- EXERCISE GOAL -
What lines in the records below mention "Source"? List them all.
SUPPLIED RECORDS: Begin
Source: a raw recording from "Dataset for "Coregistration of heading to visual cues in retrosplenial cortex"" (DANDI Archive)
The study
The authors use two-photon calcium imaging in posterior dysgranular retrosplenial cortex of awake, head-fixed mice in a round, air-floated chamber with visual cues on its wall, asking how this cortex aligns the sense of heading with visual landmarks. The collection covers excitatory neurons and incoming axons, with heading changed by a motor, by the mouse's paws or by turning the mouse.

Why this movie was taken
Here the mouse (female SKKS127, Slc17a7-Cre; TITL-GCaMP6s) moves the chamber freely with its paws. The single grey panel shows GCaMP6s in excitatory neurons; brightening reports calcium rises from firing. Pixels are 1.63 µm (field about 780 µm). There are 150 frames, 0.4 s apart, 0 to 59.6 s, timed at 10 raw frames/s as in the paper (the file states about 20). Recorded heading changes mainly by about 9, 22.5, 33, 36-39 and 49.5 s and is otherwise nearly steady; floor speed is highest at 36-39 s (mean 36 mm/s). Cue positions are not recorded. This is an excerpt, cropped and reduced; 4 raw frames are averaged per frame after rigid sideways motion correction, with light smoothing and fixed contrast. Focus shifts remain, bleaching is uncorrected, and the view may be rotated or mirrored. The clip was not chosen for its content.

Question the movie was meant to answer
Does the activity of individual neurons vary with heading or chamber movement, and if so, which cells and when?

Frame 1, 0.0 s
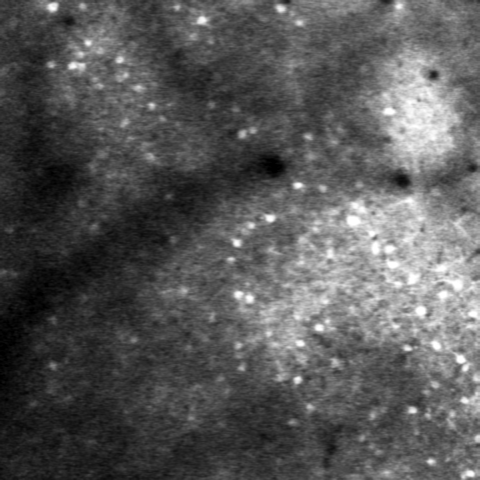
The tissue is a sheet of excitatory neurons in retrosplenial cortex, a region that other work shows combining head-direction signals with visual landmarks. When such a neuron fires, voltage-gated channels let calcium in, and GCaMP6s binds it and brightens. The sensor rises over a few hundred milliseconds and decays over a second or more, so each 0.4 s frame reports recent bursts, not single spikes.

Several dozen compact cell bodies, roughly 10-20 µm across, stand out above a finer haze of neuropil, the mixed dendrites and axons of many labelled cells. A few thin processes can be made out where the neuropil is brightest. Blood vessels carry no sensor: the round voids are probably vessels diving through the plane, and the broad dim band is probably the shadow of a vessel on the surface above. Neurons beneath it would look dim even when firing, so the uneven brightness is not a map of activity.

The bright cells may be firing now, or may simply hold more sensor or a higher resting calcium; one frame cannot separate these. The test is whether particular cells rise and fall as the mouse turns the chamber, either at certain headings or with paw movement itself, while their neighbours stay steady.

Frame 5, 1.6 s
SUPPLIED RECORDS: End
SUPPLIED RECORDS: Begin
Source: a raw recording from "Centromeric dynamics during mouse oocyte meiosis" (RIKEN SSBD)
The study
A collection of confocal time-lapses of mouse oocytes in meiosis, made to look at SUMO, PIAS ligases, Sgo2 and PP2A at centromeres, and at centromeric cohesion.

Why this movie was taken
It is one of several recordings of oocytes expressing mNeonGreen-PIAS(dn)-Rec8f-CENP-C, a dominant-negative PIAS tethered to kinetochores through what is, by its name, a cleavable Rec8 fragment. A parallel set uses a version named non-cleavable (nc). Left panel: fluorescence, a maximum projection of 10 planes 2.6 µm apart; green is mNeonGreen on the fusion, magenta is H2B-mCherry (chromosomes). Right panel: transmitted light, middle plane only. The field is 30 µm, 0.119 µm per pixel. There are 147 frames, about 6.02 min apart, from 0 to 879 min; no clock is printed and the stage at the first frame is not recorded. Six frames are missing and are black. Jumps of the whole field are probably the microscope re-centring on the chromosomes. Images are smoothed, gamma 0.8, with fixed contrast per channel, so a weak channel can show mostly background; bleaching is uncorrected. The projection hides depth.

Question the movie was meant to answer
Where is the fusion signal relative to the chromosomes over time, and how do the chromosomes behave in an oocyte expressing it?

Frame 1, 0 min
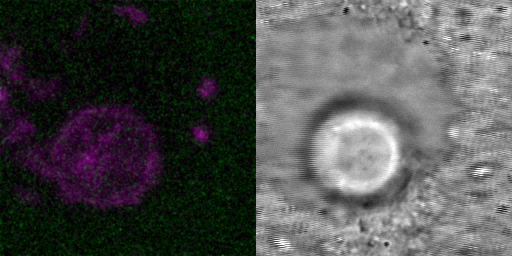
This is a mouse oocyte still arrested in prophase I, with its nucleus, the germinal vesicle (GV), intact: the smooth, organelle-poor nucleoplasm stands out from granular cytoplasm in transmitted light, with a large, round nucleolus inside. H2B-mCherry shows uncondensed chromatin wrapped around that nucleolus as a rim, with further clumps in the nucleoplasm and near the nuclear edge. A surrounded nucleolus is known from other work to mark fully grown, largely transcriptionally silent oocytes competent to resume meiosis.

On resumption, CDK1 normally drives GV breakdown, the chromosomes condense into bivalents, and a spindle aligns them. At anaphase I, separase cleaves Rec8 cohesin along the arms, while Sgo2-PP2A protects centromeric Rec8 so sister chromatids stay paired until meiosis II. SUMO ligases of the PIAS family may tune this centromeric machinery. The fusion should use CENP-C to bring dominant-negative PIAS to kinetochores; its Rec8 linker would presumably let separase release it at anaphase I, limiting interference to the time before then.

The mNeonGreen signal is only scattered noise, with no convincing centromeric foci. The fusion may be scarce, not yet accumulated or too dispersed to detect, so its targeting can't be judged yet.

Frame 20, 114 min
SUPPLIED RECORDS: End
SUPPLIED RECORDS: Begin
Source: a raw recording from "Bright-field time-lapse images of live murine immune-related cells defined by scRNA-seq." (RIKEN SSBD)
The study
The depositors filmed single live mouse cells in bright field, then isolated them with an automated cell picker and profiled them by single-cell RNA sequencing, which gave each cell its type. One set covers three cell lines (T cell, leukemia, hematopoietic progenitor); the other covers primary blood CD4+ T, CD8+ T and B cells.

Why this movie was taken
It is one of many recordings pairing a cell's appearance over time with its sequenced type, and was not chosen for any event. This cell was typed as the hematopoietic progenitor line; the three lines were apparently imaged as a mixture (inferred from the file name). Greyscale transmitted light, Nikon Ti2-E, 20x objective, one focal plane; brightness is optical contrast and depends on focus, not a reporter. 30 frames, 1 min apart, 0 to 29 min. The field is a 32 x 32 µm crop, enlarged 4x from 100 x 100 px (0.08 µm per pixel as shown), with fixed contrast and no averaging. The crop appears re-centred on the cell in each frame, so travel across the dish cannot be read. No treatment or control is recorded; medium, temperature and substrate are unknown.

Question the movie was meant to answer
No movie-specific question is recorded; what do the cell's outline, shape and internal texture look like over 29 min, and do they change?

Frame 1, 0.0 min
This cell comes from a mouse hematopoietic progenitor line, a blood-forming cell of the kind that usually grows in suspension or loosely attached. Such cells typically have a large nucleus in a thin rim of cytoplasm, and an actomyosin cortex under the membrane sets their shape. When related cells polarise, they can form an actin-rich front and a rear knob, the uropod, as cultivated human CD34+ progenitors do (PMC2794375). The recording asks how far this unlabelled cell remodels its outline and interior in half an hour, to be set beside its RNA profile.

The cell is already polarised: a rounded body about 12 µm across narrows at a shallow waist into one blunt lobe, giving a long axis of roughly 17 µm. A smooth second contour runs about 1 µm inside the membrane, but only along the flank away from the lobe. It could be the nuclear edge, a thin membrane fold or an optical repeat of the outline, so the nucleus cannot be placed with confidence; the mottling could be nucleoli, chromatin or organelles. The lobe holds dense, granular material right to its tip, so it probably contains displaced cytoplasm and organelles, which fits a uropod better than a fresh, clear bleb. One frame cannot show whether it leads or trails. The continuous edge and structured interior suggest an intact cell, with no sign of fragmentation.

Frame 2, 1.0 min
SUPPLIED RECORDS: End
- YOUR RESPONSE -
Source: a raw recording from "Dataset for "Coregistration of heading to visual cues in retrosplenial cortex"" (DANDI Archive)
Source: a raw recording from "Centromeric dynamics during mouse oocyte meiosis" (RIKEN SSBD)
Source: a raw recording from "Bright-field time-lapse images of live murine immune-related cells defined by scRNA-seq." (RIKEN SSBD)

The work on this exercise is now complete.